About this exercise: Look through the entries for the string "Drosophila" and copy every line where it shows up.

[Extracted data entries]
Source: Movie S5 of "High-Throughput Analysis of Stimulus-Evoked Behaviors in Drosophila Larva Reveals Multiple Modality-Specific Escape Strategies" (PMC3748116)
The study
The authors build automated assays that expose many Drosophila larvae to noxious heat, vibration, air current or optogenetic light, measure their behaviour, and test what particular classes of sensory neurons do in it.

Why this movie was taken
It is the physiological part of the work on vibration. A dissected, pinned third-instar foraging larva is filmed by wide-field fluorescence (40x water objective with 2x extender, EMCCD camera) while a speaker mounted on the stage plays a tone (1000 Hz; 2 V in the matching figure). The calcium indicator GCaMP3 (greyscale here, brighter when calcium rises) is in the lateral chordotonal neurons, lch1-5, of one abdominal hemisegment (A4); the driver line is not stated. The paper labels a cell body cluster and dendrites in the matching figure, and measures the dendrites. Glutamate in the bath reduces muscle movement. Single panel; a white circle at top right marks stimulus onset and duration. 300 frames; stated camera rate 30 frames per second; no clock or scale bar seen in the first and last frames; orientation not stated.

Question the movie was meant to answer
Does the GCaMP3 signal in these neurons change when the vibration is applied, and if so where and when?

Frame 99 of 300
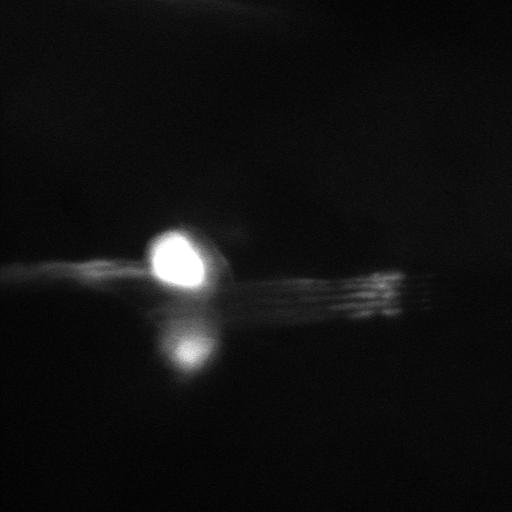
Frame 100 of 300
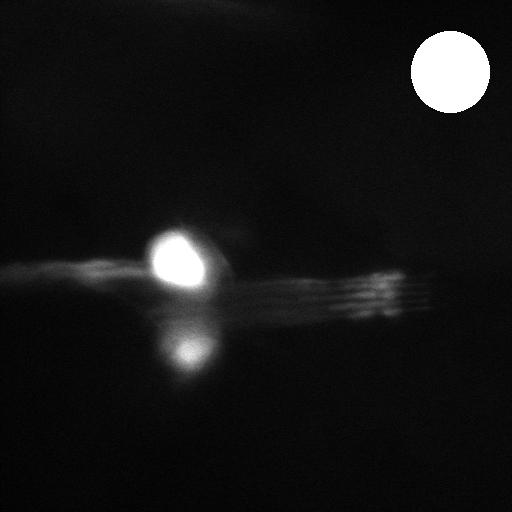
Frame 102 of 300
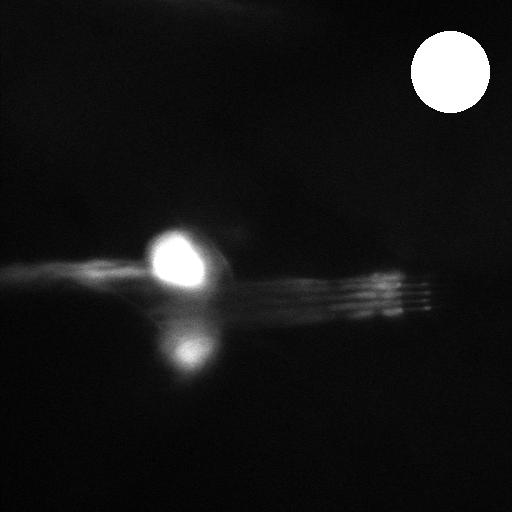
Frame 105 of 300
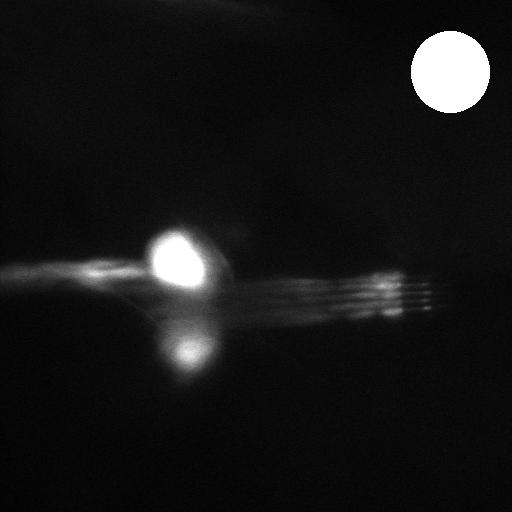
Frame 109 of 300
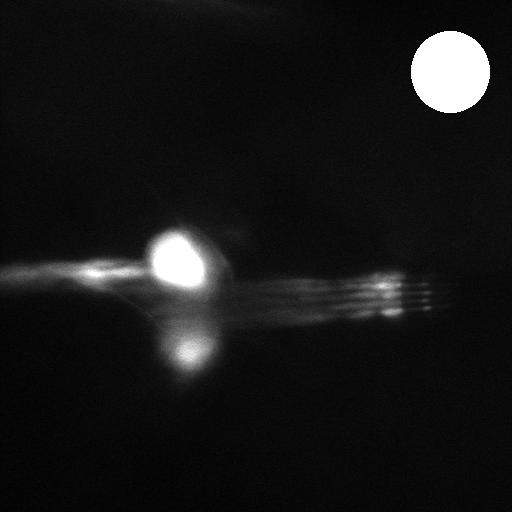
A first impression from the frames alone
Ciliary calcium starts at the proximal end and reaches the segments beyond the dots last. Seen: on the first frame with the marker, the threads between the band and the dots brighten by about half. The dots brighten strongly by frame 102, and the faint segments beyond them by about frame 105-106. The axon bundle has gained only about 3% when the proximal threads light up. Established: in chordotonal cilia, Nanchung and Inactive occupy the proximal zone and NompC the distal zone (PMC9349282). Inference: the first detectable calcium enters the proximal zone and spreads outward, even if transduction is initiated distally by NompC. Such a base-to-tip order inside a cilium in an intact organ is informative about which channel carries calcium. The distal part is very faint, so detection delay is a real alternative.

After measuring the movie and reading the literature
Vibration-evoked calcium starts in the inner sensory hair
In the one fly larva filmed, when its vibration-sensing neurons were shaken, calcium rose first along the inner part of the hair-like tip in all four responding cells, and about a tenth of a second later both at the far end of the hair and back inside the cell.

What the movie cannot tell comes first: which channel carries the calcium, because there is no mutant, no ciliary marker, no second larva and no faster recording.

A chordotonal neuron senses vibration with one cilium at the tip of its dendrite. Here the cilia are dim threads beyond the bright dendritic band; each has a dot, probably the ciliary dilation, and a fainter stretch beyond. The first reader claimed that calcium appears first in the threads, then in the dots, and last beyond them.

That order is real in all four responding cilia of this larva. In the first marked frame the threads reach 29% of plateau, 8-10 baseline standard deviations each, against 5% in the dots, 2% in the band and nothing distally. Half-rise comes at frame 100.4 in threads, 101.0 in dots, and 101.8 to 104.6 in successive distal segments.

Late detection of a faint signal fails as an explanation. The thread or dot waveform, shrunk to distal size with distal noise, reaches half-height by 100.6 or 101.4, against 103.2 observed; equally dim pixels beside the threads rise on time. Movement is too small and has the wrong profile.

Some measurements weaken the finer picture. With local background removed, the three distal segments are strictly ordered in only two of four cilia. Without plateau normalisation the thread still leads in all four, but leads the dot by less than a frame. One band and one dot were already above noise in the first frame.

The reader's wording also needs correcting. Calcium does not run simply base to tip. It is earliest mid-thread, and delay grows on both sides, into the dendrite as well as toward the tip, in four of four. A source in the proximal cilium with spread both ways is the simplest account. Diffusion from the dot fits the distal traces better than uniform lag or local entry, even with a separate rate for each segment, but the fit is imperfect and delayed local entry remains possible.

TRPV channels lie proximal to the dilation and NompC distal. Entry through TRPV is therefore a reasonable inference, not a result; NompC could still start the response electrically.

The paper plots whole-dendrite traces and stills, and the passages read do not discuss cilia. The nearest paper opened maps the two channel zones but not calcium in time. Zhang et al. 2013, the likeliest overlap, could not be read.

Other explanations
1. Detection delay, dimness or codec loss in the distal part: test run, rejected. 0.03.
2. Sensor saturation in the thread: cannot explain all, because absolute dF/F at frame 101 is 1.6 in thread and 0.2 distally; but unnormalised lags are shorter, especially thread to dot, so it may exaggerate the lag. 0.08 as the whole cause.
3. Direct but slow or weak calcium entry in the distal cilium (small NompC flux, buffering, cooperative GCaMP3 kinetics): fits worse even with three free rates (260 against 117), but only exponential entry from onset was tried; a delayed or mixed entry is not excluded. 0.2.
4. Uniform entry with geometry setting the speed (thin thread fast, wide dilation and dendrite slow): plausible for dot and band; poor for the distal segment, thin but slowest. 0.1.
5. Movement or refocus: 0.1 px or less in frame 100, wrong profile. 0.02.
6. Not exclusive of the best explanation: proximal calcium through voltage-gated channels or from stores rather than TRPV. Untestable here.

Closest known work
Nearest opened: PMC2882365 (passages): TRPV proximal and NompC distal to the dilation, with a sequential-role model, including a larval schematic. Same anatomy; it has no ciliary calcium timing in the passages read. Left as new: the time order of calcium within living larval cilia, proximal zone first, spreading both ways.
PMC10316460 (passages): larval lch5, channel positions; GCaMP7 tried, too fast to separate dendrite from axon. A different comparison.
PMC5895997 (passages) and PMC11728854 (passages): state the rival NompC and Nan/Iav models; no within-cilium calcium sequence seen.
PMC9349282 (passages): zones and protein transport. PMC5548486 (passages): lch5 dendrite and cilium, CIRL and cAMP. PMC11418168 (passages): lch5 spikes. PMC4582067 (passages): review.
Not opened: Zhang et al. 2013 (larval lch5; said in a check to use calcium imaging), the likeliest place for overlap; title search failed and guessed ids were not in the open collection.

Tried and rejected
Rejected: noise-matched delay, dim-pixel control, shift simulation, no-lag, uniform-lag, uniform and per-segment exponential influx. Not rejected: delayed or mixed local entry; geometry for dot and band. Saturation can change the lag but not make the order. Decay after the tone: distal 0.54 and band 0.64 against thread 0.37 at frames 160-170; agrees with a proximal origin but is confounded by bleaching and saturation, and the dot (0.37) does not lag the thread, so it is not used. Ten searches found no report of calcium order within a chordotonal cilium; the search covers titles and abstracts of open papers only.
* * *
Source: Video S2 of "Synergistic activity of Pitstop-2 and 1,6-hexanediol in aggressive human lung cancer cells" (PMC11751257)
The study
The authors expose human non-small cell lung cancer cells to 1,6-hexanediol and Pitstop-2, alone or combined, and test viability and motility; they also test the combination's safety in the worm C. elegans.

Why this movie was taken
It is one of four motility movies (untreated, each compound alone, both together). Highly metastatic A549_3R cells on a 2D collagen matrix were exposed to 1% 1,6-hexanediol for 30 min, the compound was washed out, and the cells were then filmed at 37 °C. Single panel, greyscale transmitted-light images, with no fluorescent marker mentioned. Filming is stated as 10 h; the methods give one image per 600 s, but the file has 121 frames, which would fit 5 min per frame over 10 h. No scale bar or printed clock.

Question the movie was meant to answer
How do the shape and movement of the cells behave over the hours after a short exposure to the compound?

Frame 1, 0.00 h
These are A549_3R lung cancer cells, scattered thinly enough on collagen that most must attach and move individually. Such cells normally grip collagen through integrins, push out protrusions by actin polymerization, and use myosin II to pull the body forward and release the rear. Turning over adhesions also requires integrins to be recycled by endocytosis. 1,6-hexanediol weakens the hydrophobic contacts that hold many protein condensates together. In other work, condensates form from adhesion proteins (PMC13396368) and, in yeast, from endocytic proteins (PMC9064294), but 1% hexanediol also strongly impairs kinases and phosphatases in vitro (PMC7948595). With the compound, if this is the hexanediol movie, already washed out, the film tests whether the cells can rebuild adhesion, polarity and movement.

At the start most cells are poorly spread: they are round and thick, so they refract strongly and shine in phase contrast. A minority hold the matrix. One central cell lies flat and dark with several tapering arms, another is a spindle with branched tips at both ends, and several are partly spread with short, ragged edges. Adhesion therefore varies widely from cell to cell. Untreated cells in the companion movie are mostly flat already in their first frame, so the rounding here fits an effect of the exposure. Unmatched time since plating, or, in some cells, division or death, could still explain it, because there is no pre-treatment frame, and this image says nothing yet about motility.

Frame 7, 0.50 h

Output below:
Source: Movie S5 of "High-Throughput Analysis of Stimulus-Evoked Behaviors in Drosophila Larva Reveals Multiple Modality-Specific Escape Strategies" (PMC3748116)
The authors build automated assays that expose many Drosophila larvae to noxious heat, vibration, air current or optogenetic light, measure their behaviour, and test what particular classes of sensory neurons do in it.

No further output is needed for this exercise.